Perkins and Raymond both said recruiting and retention of officers were issues before the pandemic impacted the budget. They are problems both plan to address at the appropriate time.
“The public reaction isn’t accurate,” Raymond said. “The conversation is, what do we need to do to attract qualified applicants? Raises. We’ve talked about it for years. We want to be equitable with neighboring agencies. But we can’t talk about that now. The reality is if you don’t cut us, other departments will have to cut. Take it from police and fire or furlough other employees. There will be negative consequences going through this pandemic.”
“This isn’t a cut to public safety,” Perkins said. “It does not cut existing officers or impact future recruiting. It cuts funded vacancies that would not have been filled even if there was no pandemic. Most of the funds proposed to be cut from SPD’s budget were going to be returned to the General Fund at the end of the year due to difficulty recruiting new officers. In other words, most of the proposed cut isn’t a cut because it would not have been spent even under normal circumstances.”

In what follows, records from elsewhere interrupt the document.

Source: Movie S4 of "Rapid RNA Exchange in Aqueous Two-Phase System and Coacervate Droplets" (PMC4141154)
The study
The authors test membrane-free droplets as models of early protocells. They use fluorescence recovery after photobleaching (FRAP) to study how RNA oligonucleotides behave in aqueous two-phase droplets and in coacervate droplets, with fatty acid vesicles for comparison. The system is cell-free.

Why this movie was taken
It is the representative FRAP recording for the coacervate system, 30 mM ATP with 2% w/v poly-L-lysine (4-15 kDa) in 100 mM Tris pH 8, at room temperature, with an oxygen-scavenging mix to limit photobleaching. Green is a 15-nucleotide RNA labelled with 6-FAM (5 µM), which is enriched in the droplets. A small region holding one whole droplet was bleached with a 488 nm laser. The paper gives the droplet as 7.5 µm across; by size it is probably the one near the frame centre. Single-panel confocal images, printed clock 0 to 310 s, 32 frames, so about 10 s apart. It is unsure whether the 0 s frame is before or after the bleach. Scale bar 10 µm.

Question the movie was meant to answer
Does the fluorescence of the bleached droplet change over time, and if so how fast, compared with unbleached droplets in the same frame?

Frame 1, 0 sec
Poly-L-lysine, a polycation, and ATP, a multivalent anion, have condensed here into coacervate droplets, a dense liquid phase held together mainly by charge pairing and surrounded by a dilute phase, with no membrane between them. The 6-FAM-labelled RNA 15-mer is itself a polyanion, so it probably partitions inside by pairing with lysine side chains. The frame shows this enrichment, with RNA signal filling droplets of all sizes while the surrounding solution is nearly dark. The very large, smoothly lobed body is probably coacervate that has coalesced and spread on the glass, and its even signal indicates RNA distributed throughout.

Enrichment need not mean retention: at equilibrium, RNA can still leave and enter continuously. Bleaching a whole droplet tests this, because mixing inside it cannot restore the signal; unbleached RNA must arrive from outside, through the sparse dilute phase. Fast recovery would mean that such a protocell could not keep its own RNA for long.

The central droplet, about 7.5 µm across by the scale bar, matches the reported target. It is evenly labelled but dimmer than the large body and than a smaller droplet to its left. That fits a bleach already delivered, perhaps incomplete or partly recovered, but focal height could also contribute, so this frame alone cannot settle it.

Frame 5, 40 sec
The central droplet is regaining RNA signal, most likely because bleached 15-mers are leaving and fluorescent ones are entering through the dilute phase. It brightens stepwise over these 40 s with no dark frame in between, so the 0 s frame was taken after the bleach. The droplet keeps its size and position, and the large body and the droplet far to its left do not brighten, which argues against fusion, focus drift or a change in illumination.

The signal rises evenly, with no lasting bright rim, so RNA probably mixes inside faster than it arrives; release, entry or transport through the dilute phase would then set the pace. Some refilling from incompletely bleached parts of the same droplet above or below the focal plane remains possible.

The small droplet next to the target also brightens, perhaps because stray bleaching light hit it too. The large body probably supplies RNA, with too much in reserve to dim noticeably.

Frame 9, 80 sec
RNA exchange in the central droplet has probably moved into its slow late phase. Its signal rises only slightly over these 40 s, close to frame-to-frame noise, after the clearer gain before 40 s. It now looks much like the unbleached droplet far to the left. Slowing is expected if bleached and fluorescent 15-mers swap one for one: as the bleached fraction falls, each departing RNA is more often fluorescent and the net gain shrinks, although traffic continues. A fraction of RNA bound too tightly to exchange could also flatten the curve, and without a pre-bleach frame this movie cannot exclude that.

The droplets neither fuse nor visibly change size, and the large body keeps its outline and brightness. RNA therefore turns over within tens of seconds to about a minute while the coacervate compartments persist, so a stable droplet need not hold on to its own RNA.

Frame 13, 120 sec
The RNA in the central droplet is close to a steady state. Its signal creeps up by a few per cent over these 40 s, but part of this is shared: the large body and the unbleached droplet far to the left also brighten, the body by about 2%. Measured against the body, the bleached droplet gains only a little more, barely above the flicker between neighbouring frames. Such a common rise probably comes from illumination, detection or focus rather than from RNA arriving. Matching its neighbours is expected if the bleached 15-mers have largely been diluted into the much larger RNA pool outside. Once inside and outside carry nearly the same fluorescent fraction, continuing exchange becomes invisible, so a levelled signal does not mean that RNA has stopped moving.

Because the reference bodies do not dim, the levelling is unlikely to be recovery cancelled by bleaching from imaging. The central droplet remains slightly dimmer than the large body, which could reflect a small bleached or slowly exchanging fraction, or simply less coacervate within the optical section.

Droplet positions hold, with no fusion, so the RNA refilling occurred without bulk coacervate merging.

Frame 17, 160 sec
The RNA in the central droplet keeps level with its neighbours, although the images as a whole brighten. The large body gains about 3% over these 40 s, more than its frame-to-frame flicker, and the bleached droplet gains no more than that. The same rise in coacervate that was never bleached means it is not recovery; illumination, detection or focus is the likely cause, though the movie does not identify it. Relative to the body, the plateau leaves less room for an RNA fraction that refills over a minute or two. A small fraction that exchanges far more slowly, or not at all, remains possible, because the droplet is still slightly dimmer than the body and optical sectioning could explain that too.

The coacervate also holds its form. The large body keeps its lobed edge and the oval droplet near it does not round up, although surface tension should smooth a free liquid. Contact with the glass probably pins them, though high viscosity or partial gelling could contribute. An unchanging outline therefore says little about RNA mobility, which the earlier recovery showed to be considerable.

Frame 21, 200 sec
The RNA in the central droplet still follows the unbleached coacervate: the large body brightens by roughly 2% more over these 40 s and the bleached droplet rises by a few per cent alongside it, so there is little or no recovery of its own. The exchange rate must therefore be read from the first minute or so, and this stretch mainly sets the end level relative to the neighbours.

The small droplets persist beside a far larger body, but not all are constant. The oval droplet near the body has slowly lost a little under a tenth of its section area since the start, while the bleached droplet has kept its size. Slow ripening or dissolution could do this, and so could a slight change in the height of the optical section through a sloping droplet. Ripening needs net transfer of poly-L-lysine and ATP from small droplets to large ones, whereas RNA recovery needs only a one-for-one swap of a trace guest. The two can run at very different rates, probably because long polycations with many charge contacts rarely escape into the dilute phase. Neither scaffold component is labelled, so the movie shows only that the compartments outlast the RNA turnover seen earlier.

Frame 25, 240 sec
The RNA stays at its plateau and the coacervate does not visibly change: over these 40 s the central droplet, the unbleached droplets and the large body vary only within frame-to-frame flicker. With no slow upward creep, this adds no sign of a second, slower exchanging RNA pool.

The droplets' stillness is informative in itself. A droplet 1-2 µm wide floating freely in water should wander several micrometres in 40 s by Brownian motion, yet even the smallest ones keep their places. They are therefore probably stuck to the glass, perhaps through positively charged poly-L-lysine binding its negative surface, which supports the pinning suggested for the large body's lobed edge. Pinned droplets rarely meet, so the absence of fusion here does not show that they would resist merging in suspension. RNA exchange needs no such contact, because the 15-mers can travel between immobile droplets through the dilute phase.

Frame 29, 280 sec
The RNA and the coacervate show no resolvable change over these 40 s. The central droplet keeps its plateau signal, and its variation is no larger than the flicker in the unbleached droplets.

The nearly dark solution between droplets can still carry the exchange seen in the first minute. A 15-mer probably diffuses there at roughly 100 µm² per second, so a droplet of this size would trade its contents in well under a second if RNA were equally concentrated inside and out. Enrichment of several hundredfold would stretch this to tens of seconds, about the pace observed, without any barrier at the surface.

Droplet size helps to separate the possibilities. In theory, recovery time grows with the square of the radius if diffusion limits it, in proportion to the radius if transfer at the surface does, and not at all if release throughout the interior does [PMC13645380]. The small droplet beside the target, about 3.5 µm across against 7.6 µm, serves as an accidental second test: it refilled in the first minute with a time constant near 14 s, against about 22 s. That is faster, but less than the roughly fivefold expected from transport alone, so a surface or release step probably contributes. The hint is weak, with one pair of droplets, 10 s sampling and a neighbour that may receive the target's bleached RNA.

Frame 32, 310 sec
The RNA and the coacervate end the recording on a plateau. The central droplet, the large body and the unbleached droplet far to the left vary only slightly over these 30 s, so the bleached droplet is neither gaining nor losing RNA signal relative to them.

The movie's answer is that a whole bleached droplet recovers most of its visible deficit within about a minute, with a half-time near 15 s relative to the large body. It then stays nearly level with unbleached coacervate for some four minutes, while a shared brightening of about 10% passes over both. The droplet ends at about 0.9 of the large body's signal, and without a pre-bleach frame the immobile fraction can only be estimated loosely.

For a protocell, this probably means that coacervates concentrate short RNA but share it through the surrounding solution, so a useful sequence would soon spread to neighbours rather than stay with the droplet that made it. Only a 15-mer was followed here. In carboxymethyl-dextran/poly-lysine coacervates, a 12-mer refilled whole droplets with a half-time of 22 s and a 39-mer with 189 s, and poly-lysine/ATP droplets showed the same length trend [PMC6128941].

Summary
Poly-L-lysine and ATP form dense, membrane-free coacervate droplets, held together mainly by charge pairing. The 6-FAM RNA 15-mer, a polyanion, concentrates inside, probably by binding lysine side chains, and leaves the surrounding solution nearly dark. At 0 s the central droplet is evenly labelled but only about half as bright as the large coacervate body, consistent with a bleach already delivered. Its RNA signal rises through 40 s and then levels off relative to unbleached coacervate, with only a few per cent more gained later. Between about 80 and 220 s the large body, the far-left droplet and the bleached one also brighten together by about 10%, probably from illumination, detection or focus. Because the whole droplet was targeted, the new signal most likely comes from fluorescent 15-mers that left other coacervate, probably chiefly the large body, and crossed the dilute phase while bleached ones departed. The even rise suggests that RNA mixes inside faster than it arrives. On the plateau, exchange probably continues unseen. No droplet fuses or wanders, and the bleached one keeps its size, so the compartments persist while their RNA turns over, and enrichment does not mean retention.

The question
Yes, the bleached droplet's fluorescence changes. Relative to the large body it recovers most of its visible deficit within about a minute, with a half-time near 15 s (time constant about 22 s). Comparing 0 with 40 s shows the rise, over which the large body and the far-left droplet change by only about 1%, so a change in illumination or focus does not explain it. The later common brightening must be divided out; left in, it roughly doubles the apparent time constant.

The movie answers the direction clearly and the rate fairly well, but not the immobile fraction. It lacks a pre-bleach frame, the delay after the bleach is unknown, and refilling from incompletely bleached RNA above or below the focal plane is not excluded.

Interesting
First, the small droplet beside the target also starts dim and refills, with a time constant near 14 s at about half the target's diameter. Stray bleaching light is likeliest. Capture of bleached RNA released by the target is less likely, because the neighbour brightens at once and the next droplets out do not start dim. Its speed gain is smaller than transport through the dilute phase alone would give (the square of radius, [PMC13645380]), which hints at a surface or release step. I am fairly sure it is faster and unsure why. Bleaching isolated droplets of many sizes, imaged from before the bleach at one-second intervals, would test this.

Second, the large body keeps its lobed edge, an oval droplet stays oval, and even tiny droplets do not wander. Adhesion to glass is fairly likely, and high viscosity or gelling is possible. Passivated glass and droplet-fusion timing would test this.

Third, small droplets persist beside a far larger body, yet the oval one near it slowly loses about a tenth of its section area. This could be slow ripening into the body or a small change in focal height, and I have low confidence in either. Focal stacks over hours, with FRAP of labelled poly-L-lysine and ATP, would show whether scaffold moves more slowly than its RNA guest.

Perkins added that citizens can play a role in resolving these issues moving forward.
“The only space between government and citizens is what we allow,” he said. “If citizens are as concerned about public safety as we are, I ask that they please join us by encouraging friends and family members to serve with the Shreveport Police Department. Filling our vacancies would make our community safer, but to accomplish that, we need community participation, which includes everything from reporting crimes to signing up to serve.”
The proposed cuts are for the 2020 budget only. Perkins said he hopes the final impact will be less than estimated.
“Our hope is that our numbers will trend down, and the recovery will be swift, but we will have to wait and see,” he said. “That will be somewhat dependent upon the degree to which citizens and businesses comply with the guidance provided by medical experts.”
He said city officials are watching Congress, too. Senators Bill Cassidy, Louisiana, and Bob Menendez, New Jersey, have proposed a $500 billion stabilization fund for cities larger than 50,000 people. That fund would help Shreveport replenish some of, or perhaps all of, the cuts made. “We obviously support this bill, and it also has a lot of bipartisan support around the country,” he said. “So we will be watching that closely.”
Perkins added that it is too soon to consider the impact on the 2021 budget.
“We need to focus on what we can control,” he said. “This is an infectious and deadly virus for which there is no treatment or vaccine. The only thing we can control is our behavior. We need to continue practicing social distancing, wearing masks in public, washing hands, and staying home if we are sick or at high risk. Those are the things everyone can do to speed up Shreveport’s economic recovery.”